Les futurs époux ont saisi le juge des référés du tribunal administratif de Dijon en vue d’obtenir la suspension des décisions prises par le maire. Ils ont reproché à ces actes pris sur le fondement des pouvoirs de police du maire, de violer leur liberté d’aller et venir et leur liberté de se marier. De plus, ils ont avancé, au regard de la circulaire du 13 juin 2013 du ministre de l’intérieur et de l’article 175-2 du Code civil, qu’un maire ne peut pas reporter la date de célébration d’un mariage. En effet, cet article énonce que seul le Procureur de la République peut s’opposer au mariage de deux individus ou décider qu’il sera sursis à sa célébration.
Le juge des référés du tribunal administratif de Dijon leur avait donné raison au motif que le maire ne justifiait d’aucun risque de trouble à l’ordre public lié à la célébration du mariage.
A l’inverse, le juge des référés du Conseil d’Etat a considéré que les décisions en question ne portaient pas une atteinte disproportionnée à la liberté fondamentale du mariage et à la liberté fondamentale d’aller et venir.
En effet, le Conseil d’État a relevé que le maire d’Autun démontrait devant lui l’existence de risques avérés de trouble à l’ordre public. Dans un premier temps, lors de la réunion préparatoire au mariage tenue le 18 mai 2024, des échanges « particulièrement tendus » avaient eu lieu entre les futurs époux et le maire. Ensuite, le maire d’Autun a établi que des infractions au Code de la route avaient été commises par des voitures de sport et de collection durant le mariage du cousin de la mariée en septembre 2023. Enfin, plusieurs incendies volontaires de véhicules avaient été commis dans la nuit du 18 au 19 mai 2024, soit juste après ladite réunion, permettant ainsi au maire de justifier le report de la date de la célébration du mariage.

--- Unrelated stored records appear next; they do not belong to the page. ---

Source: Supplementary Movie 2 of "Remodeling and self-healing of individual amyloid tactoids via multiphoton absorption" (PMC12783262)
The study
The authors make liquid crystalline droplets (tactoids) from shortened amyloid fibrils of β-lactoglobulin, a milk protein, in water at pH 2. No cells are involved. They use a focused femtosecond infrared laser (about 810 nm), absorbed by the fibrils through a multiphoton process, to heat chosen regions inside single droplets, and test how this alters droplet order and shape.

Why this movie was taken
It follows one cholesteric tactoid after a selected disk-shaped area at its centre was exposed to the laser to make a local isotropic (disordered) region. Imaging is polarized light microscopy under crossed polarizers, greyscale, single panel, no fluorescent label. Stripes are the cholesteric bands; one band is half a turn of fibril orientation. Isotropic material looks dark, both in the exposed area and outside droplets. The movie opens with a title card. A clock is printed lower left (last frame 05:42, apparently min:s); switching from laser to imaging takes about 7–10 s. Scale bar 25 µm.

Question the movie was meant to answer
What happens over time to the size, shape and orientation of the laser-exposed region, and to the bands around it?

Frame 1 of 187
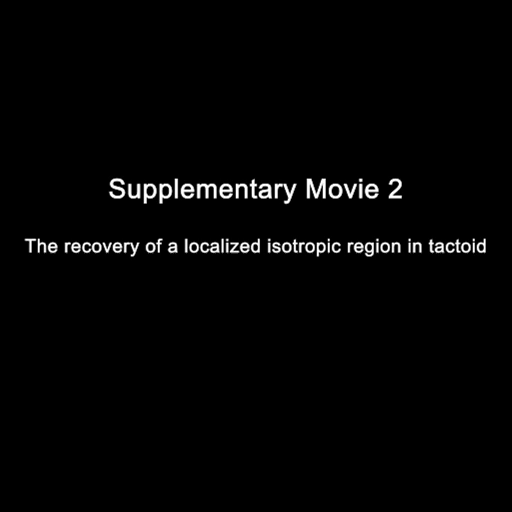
The system is a droplet of ordered protein rods. β-lactoglobulin, unfolded and assembled at pH 2, forms stiff, positively charged, chiral amyloid fibrils. Once they are cut short and concentrated enough, such rods are known to separate from a dilute isotropic solution into tactoids, because aligning costs orientational entropy but frees more room for each rod to move. In a cholesteric tactoid, fibril chirality also makes the alignment direction rotate steadily along an axis, and each half turn gives one band between crossed polarizers. Droplet shape and band layout reflect a balance between interfacial tension, fibril anchoring at the surface, and the elastic cost of bending and twisting the fibril field.

The experiment removes order from a disk at the droplet's centre by laser heating, then asks how the surrounding cholesteric responds. If the fibrils survive, they could realign or be replenished from neighbouring material; if heating broke or depleted them, recovery should probably be slower or incomplete. Surrounding elasticity could also reshape the disk along the bands.

This frame is only the title card, so the tactoid's state cannot yet be judged. The title announces "recovery", but how far and by what route order returns remains for the coming frames to show.

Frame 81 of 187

Cette décision consacre, pour la première fois, en référé, la possibilité pour un maire de reporter la date de la célébration d’un mariage. Il en résulte que l’interdiction faite au maire de s’opposer à la célébration du mariage sur le fondement de l’article 175-2 du Code civil et de la circulaire du 13 juin 2013 du ministre de l’intérieur ne s’applique que lorsqu’est en cause la légalité du mariage en question. A l’inverse, lorsque cette légalité n’est pas discutée par le maire mais qu’il constate que sa célébration peut causer un trouble à l’ordre public, ses pouvoirs de police lui permettent de reporter la date de célébration du mariage.
Il devra pour cela cependant justifier concrètement les circonstances particulières faisant craindre un tel trouble.